Y así llego a la corriente científica que penetra cada vez más en nuestra literatura. La cuestión del dinero no es más que una consecuencia de la transformación que el espíritu literario ha experimentado en nuestros días; porque la causa primera de esta transformación viene de la aplicación de métodos científicos a las letras, herramientas que el escritor ha tomado prestadas del sabio para retomar con él el análisis de la naturaleza y del hombre. La batalla actual se libra en este terreno: por un lado, los retóricos, los gramáticos, los escritores puros que aspiran a continuar la tradición; por otro, los anatomistas, los analistas, los adeptos a las ciencias de la observación y de la experimentación que quieren volver a dar cuenta de los mecanismos naturales del mundo y la humanidad aproximando lo más posible sus obras a la verdad. Con sus triunfos a principios de siglo, han sentado las bases del nuevo espíritu literario. No se trata de una escuela –lo he repetido cien veces–, sino de una evolución social cuyas fases son fáciles de precisar. Enseguida se ve el abismo que separa a Balzac de cualquier escritor del siglo xvii. Supongamos que Racine hubiera leído en otro tiempo Fedra, su tragedia más ambiciosa, en un salón; las damas escuchan, los académicos aprueban con la cabeza, los asistentes disfrutan con la pomposidad de los versos, la corrección de diatribas, el decoro de los sentimientos y del lenguaje; la obra es una hermosa composición de lógica y de retórica, elaborada a partir de seres abstractos y metafísicos por un escritor que se pliega a las opiniones filosóficas de su tiempo. Tomen ahora La prima Bette e intenten leerla en un salón o en la Academia; esta lectura parecerá inconveniente, las mujeres quedarán escandalizadas; y esto se deberá únicamente a que Balzac ha escrito una obra de observación y de experimentación sobre seres vivos, no tanto como lógico o como retórico, sino como analista que trabaja en la investigación científica de su tiempo.
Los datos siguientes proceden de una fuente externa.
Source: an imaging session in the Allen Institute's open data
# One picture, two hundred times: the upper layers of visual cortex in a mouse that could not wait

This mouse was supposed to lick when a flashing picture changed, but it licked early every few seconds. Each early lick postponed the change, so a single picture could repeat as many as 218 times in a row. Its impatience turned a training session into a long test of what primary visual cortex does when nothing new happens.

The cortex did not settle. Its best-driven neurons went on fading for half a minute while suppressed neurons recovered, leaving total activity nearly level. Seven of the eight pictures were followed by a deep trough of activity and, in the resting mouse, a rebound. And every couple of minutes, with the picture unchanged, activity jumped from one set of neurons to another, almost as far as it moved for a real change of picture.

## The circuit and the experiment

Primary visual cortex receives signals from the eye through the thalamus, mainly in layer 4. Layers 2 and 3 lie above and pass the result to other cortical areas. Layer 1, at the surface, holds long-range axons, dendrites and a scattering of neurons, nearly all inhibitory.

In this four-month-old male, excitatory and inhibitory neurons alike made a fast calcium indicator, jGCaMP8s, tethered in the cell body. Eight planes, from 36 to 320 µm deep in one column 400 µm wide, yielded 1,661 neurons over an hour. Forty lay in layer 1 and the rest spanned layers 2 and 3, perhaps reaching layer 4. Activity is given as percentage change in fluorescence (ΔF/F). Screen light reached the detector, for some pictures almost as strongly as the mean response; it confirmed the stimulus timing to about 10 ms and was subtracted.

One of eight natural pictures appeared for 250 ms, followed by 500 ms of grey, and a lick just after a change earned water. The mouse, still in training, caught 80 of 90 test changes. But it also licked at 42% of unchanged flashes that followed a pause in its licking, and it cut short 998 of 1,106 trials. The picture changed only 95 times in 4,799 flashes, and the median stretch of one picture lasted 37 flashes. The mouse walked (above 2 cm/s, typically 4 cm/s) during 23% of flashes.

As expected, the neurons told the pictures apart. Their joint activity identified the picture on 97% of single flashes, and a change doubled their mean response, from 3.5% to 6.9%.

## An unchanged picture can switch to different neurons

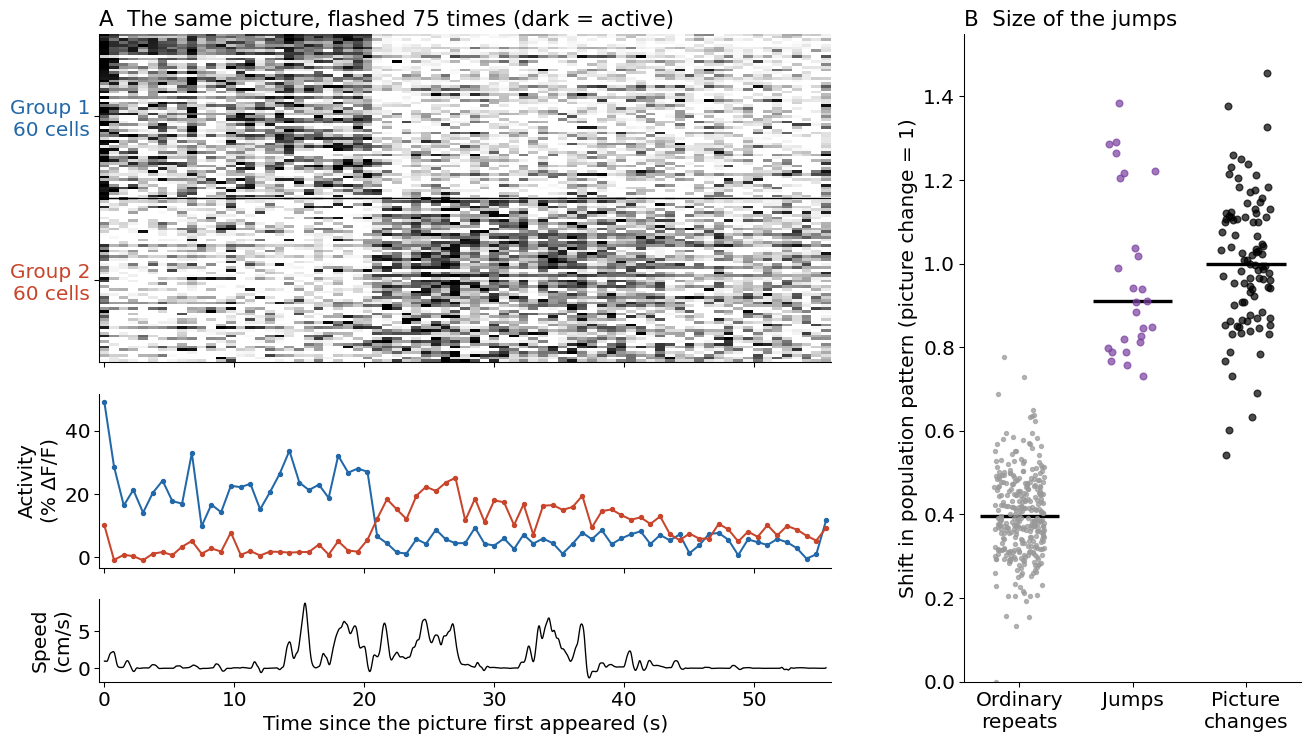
Panel A follows one of the clearest cases: two intermingled groups of 60 neurons, chosen for their behaviour at least 12 minutes earlier. For 28 flashes the first group answered the picture and the second stayed quiet. Then, within about a second, they traded places. The first fell from 23% to 5%, and the second rose from 3% to 16%.

Such jumps were the upper end of a continuous range of shifts. Of the 26 largest in 44 minutes of steady repetition, at least ten were too large to arise when flash order was shuffled, however size was measured. Separate sets of imaging planes registered the same events. The median of the 26 moved the activity pattern 91% as far as a real picture change did, against 40% for ordinary fluctuation (panel B). Jumps lacked most of a change's surge, however, raising mean activity by 1.2 percentage points against 3.7. In 14 of the 20 that could be followed, at least half of the shift remained ten seconds later. The picture usually stayed recognisable, being identified correctly on 85% of flashes just after a jump.

Two of the eight pictures accounted for 16 jumps. Jumps under the same picture, in separate stretches, involved overlapping neurons moving in one direction or the reverse (median size of correlation 0.33). Jumps under different pictures had almost nothing in common (0.06). That argues against a slip of focus or a general change in arousal, either of which should affect the same cells whatever the picture. Still, 22 of the 26 came while the mouse was moving, against 40% expected by chance.

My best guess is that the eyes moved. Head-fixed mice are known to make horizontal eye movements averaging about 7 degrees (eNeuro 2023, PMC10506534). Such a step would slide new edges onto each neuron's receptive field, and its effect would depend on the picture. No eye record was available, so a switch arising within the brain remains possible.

De ahí el abismo que los separa. Cuando Sainte-Beuve gritaba desesperado «Ay, fisiólogos, ¡imposible perderlos de vista!», señalaba el fin del antiguo espíritu literario, pues era consciente de que el reinado de los escritores de antaño tocaba a su fin.
He aquí la situación. En resumidas cuentas: vivimos en una época grande y sería pueril lamentarse por el siglo que está por venir. Al avanzar, lo único que la humanidad deja tras de sí son ruinas; ¿por qué estar siempre volviendo la vista atrás para llorar por la tierra que se abandona, una tierra exhausta y sembrada de ruinas? Sin duda, los siglos del pasado poseen su grandeza literaria, pero pretender permanecer inmóvil en esta grandeza so pretexto de que no existirá otra igual es absurdo. La literatura solo es el producto de una sociedad. Hoy, nuestra sociedad democrática empieza a tener una expresión literaria propia, magnífica y plena. Hay que aceptarla sin lamentaciones ni infantilismos, hay que reconocer el poder, la justicia y la dignidad del dinero, hay que dejarse llevar por este espíritu nuevo, que amplía el ámbito de la literatura por medio de la ciencia, que, por encima de la gramática y de la retórica, por encima de las filosofías y las religiones, trata de alcanzar la belleza de lo verdadero.